How can a large church most effectively seek converts in today’s culture—other than through personal witness and evangelism?

Well, this is a bit of a trick question because, as we make clear in the beginning of our book, we don’t think marketing can, or should, be used for evangelism purposes. Marketing involves being willing to change what you do to better serve the needs of your target audience. That doesn’t sound like what you do in soul winning. But, there is no doubt that efforts to win converts use some of the tools that marketers, and others, use, such as communication methods. Of course, that doesn’t make an evangelist a marketer anymore than my using a hammer makes me a carpenter (my wife can testify to that!). There are many, many ways churches can benefit from using marketing where it can and should be used without them trying to use it where it can’t and shouldn’t.

What implications should we take from page 509 diagram of Experience Cycle for Worship Service?

Feedback from church leaders tells us that the Experience Cycle is one of the most practical and useful marketing applications discussed in the book. The idea is based on the premise that “Everything Matters” when it comes to building meaningful relationships with whom you are trying to connect. Creating an Experience Cycle that identifies each point at which we interact with those we seek to serve, and then treating each of these points as a “moment of truth” helps us to make those encounters highly successful ones. A moment of truth is defined as any episode where someone comes in contact with your organization and gets an impression of who you are based on that experience. The Experience Cycle reinforces the idea that all of these episodes are important and should be planned to be successful. Nothing is so small that it isn’t better done well than poorly. Everything matters!

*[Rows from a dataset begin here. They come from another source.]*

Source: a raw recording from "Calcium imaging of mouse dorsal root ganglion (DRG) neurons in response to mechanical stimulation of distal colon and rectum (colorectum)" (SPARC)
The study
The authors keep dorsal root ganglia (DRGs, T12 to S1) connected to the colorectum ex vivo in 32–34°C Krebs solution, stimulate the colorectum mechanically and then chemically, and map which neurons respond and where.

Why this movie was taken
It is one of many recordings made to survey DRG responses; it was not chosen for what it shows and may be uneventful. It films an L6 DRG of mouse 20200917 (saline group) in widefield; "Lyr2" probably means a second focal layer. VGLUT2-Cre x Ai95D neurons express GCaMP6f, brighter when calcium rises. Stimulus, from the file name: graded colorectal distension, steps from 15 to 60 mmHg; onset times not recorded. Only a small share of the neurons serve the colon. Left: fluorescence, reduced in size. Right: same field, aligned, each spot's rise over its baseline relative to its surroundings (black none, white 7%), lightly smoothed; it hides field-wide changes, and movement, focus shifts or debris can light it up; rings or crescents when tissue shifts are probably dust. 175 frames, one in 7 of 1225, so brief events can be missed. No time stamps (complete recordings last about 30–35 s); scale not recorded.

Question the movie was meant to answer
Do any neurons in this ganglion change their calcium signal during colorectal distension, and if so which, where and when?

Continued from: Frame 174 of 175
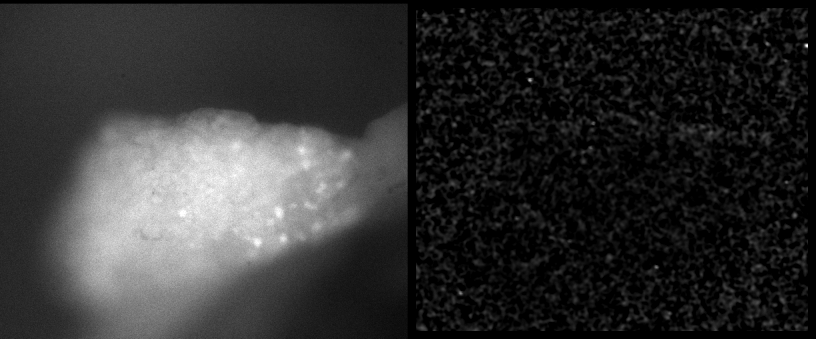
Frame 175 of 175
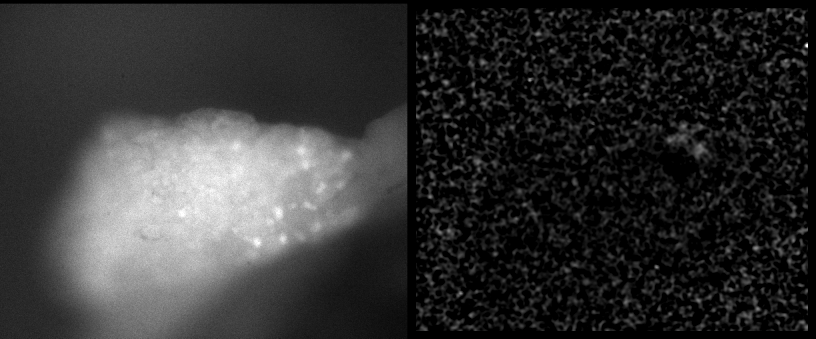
The ganglion stays still as the recording ends, and no neuron shows a convincing calcium response. The patch inside the upper margin near the taper returns as two or three irregular clumps, with its dark partner on the inner side, four frames after its previous peak and so on time in its regular cycle. One clump is near soma size and the onset is fast enough for spikes, but no cell body brightens beneath it, and noise across the whole field also rises in this last frame, which exaggerates the clumps.

Across the movie, then, one neuron mid-ganglion is a probable distension responder. It brightened briefly as the third and fourth pulls on the ganglion began, and again after the last release, while staying fixed in the tissue. The bright somata near the taper did not respond independently of movement. Other colonic afferents could still lie outside this focal layer or have fired too little to detect.

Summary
The L6 ganglion houses sensory somata whose peripheral axons supply many targets, only a few of them the colorectum. Gut stretch depolarises mechanosensitive endings; if the resulting spikes invade the soma, calcium enters and GCaMP6f brightens quickly, then fades as calcium is cleared.

The ganglion was pulled sideways four times and held, at frames 8–31, 40–64, 73–97 and 106–129, partly relaxing between holds and creeping back after the last until about frame 147. Each hold lasted 24–25 frames, about 5 s if the recording lasts 35 s, and the same frames recur in two other recordings of this ganglion. The same type of preparation was distended elsewhere in steps of 15, 30, 45 and 60 mmHg, 5 s each [PMC6513768], so these holds are very probably the pressure steps. The pull was about 0.9, 1.3, 1 and 2.2 soma widths.

One small spot mid-ganglion behaved like a neuron. It rose from frame 73 to about 4% at 77 and was back to baseline by 87, rose to nearly 3% at 108, and rose again to 3–4% at 143–156. The bright somata stayed essentially steady, apart from changes of a few percent that tracked the displacement. A patch inside the upper margin alternated with a dark partner about every four frames (roughly 0.8 s) whether or not the ganglion moved; it was probably a loose, out-of-focus structure swaying, not activity.

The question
Probably yes, for one neuron. It lies mid-ganglion, between the isolated bright cell and the taper group, and brightened at the onset of the third and fourth steps, with no clear response to the first and only a trace (about 1%) at the second. Movement explains it poorly: it stayed at the same place in the tissue while the ganglion shifted, faded during steady holds, and did not follow displacement. A faint rise at the same place near the second and fourth steps in another layer gives weak further support; the third step there gave none. If the pressures rose in order, this pattern suggests a higher-threshold afferent, but the class is a guess. The late event, about 2.6 s after the last release, shows that it can also fire without a step. No other responder was found, but brief rises below about 4–5% would be missed in this noise, as would out-of-focus cells.

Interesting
1. The neuron answered step onsets and then fell silent while stretch continued, yet fired again after release. Rapid adaptation, colonic contraction after unloading, or spontaneous firing could explain this. Confidence that it is a neuron is fairly good, but that it encodes distension only moderate. All 1225 frames, repeated steps with recorded pressure, and trials with relaxed gut muscle or a cut pelvic nerve would test it.

2. Distension pulled the ganglion by up to two soma widths, probably through its nerve. The third pull was smaller than the second, so displacement is not a simple readout of pressure. Such tension might also load axons directly. Recording with the nerve slackened, alongside pressure and displacement traces, would separate gut stretch from nerve stretch.

3. A minority of somata, clustered near the taper, stayed bright throughout. This could reflect more sensor, raised resting calcium, injury during dissection or sharper focus. The steadiness is fairly certain, the cause unknown. Z-stacks, a high-potassium challenge, injury-marker staining (ATF3, allowing time for its induction) and colonic retrograde tracing would help.

Is there some significant way that religious marketing is different from for-profit marketing, or even marketing for other not-for-profit organizations?

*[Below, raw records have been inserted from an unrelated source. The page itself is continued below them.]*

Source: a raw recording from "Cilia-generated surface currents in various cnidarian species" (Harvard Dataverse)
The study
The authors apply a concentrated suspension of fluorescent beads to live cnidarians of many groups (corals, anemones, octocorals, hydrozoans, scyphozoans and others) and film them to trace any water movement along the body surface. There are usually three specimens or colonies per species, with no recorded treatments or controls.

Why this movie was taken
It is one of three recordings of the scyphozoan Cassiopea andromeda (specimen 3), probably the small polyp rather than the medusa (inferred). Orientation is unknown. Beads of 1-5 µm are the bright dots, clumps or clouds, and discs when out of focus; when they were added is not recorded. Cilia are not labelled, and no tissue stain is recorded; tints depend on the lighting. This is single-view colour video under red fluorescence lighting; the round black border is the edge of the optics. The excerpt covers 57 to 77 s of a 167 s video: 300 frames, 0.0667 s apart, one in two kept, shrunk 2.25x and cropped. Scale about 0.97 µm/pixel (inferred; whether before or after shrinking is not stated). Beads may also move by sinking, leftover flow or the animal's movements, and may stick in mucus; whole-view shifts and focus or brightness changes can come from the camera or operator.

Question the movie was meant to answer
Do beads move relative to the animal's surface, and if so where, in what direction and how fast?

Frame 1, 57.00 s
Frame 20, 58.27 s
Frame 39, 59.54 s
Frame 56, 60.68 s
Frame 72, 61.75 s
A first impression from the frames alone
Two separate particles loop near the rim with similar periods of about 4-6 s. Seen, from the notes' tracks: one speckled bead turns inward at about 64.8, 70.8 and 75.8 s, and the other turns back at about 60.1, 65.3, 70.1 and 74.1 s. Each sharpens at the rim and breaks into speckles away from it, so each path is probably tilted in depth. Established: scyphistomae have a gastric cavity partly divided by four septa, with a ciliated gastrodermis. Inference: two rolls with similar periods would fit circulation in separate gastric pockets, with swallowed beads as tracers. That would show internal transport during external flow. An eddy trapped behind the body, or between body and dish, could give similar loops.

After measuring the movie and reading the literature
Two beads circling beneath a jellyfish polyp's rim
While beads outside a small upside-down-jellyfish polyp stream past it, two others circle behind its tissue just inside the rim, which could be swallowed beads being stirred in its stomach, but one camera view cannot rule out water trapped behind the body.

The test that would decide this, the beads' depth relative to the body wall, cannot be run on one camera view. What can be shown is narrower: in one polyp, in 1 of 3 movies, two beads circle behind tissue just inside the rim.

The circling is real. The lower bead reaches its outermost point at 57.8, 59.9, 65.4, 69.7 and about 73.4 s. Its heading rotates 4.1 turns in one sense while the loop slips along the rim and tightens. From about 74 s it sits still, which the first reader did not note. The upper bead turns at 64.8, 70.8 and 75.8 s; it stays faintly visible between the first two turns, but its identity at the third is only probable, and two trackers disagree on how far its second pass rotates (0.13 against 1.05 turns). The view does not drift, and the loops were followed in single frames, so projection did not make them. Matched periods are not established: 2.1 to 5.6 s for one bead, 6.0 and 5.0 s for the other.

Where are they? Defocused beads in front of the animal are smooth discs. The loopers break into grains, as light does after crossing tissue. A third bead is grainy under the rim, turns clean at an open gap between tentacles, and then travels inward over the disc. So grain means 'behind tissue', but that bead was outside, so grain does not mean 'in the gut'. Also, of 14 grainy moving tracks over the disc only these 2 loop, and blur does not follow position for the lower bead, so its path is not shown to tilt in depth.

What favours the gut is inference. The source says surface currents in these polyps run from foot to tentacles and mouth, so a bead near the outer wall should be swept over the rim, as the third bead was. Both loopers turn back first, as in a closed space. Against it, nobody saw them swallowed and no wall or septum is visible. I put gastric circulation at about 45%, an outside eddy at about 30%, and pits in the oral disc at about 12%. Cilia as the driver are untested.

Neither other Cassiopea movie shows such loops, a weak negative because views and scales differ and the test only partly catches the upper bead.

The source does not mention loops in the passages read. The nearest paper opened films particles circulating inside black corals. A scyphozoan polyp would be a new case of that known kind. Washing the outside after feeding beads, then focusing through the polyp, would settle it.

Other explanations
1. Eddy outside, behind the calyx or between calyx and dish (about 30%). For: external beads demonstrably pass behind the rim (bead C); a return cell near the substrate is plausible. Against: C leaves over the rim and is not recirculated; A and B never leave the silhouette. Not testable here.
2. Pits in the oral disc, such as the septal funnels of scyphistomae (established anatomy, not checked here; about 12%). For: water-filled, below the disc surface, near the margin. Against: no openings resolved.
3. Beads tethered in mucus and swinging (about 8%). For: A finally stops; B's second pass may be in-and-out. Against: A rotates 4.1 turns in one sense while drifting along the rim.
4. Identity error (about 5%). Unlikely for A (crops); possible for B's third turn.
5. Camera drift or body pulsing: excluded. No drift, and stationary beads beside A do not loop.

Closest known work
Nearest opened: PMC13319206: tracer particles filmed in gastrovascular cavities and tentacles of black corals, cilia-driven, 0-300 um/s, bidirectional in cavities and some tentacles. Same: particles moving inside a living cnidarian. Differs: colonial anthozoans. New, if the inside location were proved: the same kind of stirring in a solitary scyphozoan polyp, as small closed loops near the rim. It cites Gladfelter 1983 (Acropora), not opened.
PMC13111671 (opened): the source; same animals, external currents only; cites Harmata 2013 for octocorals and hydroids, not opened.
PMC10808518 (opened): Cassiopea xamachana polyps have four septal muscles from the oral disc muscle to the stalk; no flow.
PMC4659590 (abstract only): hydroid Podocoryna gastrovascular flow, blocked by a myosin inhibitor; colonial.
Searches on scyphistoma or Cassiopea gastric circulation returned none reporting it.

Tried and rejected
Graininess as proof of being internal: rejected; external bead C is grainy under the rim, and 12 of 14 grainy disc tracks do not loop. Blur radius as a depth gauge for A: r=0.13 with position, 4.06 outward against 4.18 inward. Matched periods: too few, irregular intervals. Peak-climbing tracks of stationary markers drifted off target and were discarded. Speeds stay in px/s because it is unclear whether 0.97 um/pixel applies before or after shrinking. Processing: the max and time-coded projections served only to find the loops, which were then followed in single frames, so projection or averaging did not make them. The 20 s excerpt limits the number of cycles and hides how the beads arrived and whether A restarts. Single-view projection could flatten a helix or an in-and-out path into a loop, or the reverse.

Absolutely. I recently wrote an article entitled “Religious Marketing is Different” [Services Marketing Quarterly, Vol. 32, No. 1, 2011] that discussed some of the unique aspects of church marketing. While I can’t do justice to its thesis here, the bottom line is that the goal of secular marketing is to establish long-term relationships via transactions aimed at satisfying self-interest needs (e.g., I keep shopping at your store because I find what I want and you treat me well), but the goal of church marketing is different. [See chart below.]

With church marketing your goal is to get commitment via transformation—people become committed to the organization and its mission by transformation of their interest from self to selfless interest in serving others. For example, when I attend your Grief Recovery counseling ministry, I am seeking help for my grief. But the successful delivery of that service, which is part of the marketing process, causes me to want to be a contributor to the church’s serving ministries and not just a user. This transformation of my motives is also part of the discipling process that is a component of many churches’ mission. Hence, successful marketing contributes to commitment via transformation, which makes our earlier point that churches can, and should, be using marketing to achieve their goals. When it is used this way marketing has achieved its “highest” calling.